Work request -> Gather from the material every line that contains the string "cultured".

Information ->
++++++++++

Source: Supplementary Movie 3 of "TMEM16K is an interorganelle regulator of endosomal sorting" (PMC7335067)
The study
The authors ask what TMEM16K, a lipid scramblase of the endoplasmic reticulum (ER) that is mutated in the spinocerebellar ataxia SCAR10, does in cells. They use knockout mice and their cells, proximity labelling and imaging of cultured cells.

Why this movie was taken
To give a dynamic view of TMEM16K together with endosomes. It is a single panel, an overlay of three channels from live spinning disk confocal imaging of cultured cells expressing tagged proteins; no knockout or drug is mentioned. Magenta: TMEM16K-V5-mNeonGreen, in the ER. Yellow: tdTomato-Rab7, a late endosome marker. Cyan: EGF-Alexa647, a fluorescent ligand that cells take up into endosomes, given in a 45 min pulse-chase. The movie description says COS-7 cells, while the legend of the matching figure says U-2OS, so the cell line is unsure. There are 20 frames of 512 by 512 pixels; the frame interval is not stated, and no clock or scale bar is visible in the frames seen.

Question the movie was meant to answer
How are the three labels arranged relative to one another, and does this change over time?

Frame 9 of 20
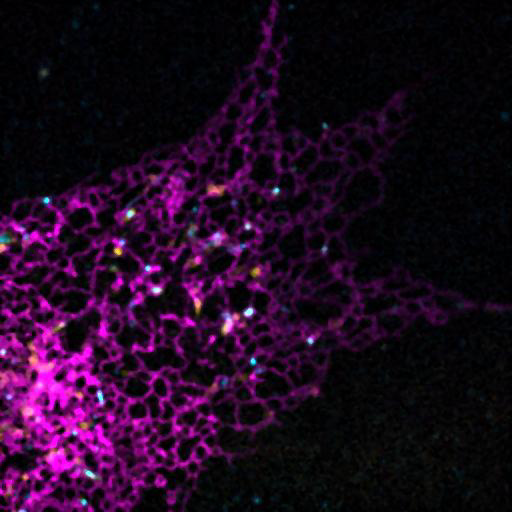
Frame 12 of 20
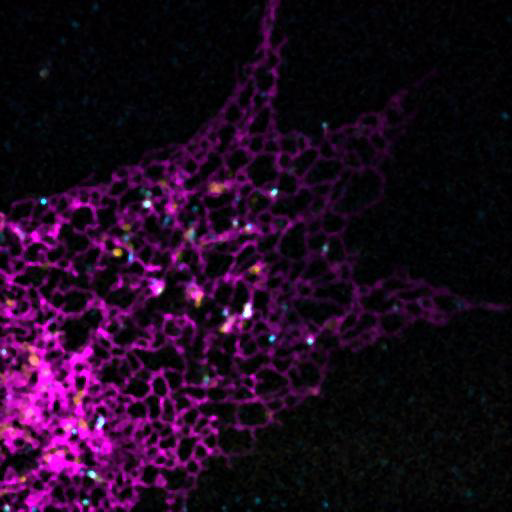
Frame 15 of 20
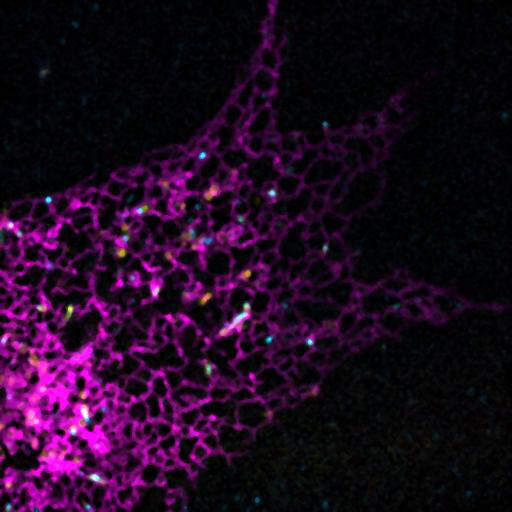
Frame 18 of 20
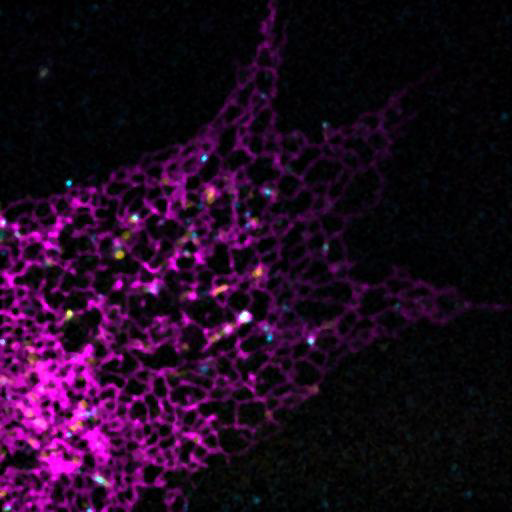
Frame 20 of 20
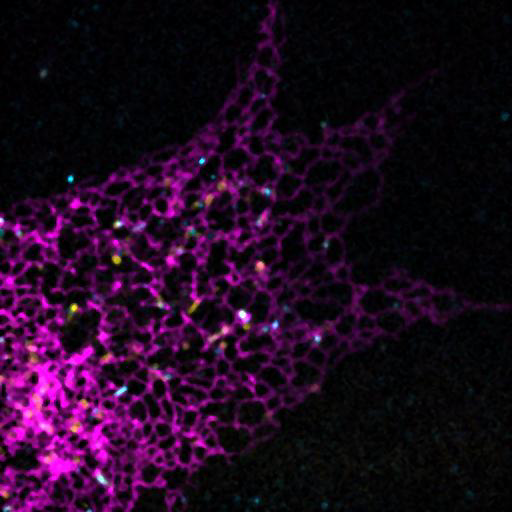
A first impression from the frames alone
An EGF–Rab7 rod polarises its cargo, thins and separates into an EGF-rich body and an EGF-poor Rab7 piece. Frames show a bright EGF endosome and a Rab7 structure come into contact (about frame 10) and form a straight rod (13–15). EGF concentrates at the outer end while Rab7 runs along the length. EGF then withdraws into a compact outer body (16–18), and a gap is present by frame 20. EGF clears from the bridge before Rab7 does, the order expected if cargo is sorted before a membrane break. From other work, late endosomes can bud at ER contacts while EGF stays in the parent. Inference: sorting-coupled fission near TMEM16K-labelled ER. Because the two parts began as separate objects, a kiss-and-part encounter on one track is equally possible, and contact, exchange and resplitting would be the more unusual reading.

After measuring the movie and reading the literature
Two endosomes touch, then part with contents unchanged
In one encounter, an EGF-filled endosome and a stretched Rab7 compartment line up end to end for about three frames and come apart again, and the Rab7 piece carries about as much EGF afterwards as before, so the pictures give no sign that cargo was sorted out of it before a membrane cut.

First, what cannot be tested: the movie has no membrane dye, microtubule label, depth information or stated frame interval, and it holds one such event in one cell. Cause and membrane continuity stay open.

What is seen is a real sequence of shapes. A bright EGF endosome, nearly still since frame 1, and an inner Rab7 structure that already holds some EGF form one straight Rab7-labelled object in frames 14-16 and are two objects from 17, with a clear gap at 19-20. EGF in the gap reaches background two to three frames before Rab7. So far the first reader was right.

Sorting before fission predicts that EGF moves to one end, that the bridge thins and that the Rab7 piece loses EGF. EGF was at the outer end before contact, since that endosome was already there, and the space between was already EGF-poor in frames 9-12. The inner piece does not narrow; it lengthens. Its EGF is 3.2-3.4k in three frames before and 3.3-3.8k in four after, a change of +7% (-3 to +17%), and EGF/Rab7 stays at 0.29-0.34. The same measure registers a visible EGF change on the same object at frames 8-10. Against this, clipping touches 7-17% of its pixels, and a mask grown by 2 px shows EGF/Rab7 falling from 0.28-0.35 to 0.22-0.28. A modest loss is therefore not excluded; the large withdrawal described by the reader is not seen.

The simplest account is that separate late endosomes slid into contact and slid apart (about 75%). Sliding the separated inner piece outward reproduces frames 13 and 15 as well as real neighbouring frames match, but 14 and 16 less well, and it needs a dimmer outer piece. The inner end retreats as the gap opens. Sliding an EGF-poor piece off an EGF-rich one also makes EGF fade before Rab7. Touch-then-part patterns recur in this cell, 23 of 33 label merges, but only 11 of 33 with contact of three frames or more, and flicker contributes.

TMEM16K signal beside the rod is higher than on most random lines, which fits an ER tubule there but does not show that it cuts anything.

The paper reports only dynamic movements and contacts. Fig. 5b shows another spot, Fig. 4e population colocalization, and Supp. Fig. 5 fixed cells. Kissing of late endocytic organelles (PMC5026700) and fission of Rab7 buds at ER contacts (PMC9274145) are established. Nothing new is left beyond one more example.

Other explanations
1. Brief membrane link with little net exchange, then re-splitting (about 12%). For: continuous Rab7 in 14-16; EGF stretches inward at 15-16; frames 14 and 16 fit sliding less well. Against: inner EGF changes by only +7% (-3 to +17%). Needed test: membrane dye or photobleaching across the rod; cannot be run.

2. Sorting-coupled fission near ER, the reader's inference (about 6%). For: EGF leaves the bridge before Rab7; a TMEM16K line beside it; EGF/Rab7 of the inner piece falls in the grown mask. Against: EGF was outer, and the gap EGF-poor, before contact; the pieces began apart; no thinning; the main mask shows no EGF loss. EGF fading before Rab7 is also expected when an EGF-poor piece slides off an EGF-rich one. Needed tests: ER position at the break, knockout cells; cannot be run.

3. Imaging artefact or overlap in depth as the whole explanation (about 7%). For: clipping, chroma subsampling, and probable channel lag on small moving spots (frame 14: EGF at 239,296, Rab7 at 246,302). Against: a slow rod seen in two channels over at least three frames. A single plane cannot rule out passing over one another.

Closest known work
PMC5026700 (opened), nearest in kind: live late endosome-lysosome kissing and fusion with content transfer in NRK cells, with tubules that retract or break off. Same: late endocytic organelles meet, and transient (kissing) contacts are described. Differs: there transfer is shown; here none is detected and membrane fusion is not shown.
PMC9274145 (opened): COS-7, Rab7 endosomes every 2 s, line scans before and after bud fission; says fission at WASH-marked buds is regulated by ER contacts. Same label and method. Differs: buds grow from one endosome; here two objects began apart.
PMC9359993 (opened in part): FERARI kiss-and-run of Rab5 or Rab11 vesicles on sorting endosomes with cargo flow. Differs in compartment and in having flow.
PMC4634643 (Rowland 2014, not opened; cited): ER contacts and endosome fission.
PMC5412567 (abstract only): spastin/IST1 at ER contacts and tubule fission.
PMC8186482 (abstract only): tethered late endocytic organelles.
Left as new: nothing beyond one more example of contact and parting, in cells expressing TMEM16K.

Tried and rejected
- Corridor integrals: inner EGF contaminated by a small spot at (227,312) in frames 9-13; replaced by the segmented inner object.
- Frames 14-16 give no separate inner object and are not used for content; at threshold 25 frames 13 and 18 are also joined.
- Outer-body EGF: clipped and joined by small spots, so not used to claim or deny transfer.
- '23 of 33 merges then split' as proof that such encounters are ordinary: weakened. It includes flicker and overlap, and drops to 11 of 33 for contacts of 3 frames or more and to 2 of 5 at the highest threshold. It is support only.
- Earlier statement that a change of more than about a fifth would be seen: kept only for inner EGF in the main mask; the grown mask shows a ratio fall of about that size.
- Physical size: the Fig. 5b scale bars disagree by my reading, so lengths stay in pixels.

++++++++++

Final answer ->
The authors ask what TMEM16K, a lipid scramblase of the endoplasmic reticulum (ER) that is mutated in the spinocerebellar ataxia SCAR10, does in cells. They use knockout mice and their cells, proximity labelling and imaging of cultured cells.
To give a dynamic view of TMEM16K together with endosomes. It is a single panel, an overlay of three channels from live spinning disk confocal imaging of cultured cells expressing tagged proteins; no knockout or drug is mentioned. Magenta: TMEM16K-V5-mNeonGreen, in the ER. Yellow: tdTomato-Rab7, a late endosome marker. Cyan: EGF-Alexa647, a fluorescent ligand that cells take up into endosomes, given in a 45 min pulse-chase. The movie description says COS-7 cells, while the legend of the matching figure says U-2OS, so the cell line is unsure. There are 20 frames of 512 by 512 pixels; the frame interval is not stated, and no clock or scale bar is visible in the frames seen.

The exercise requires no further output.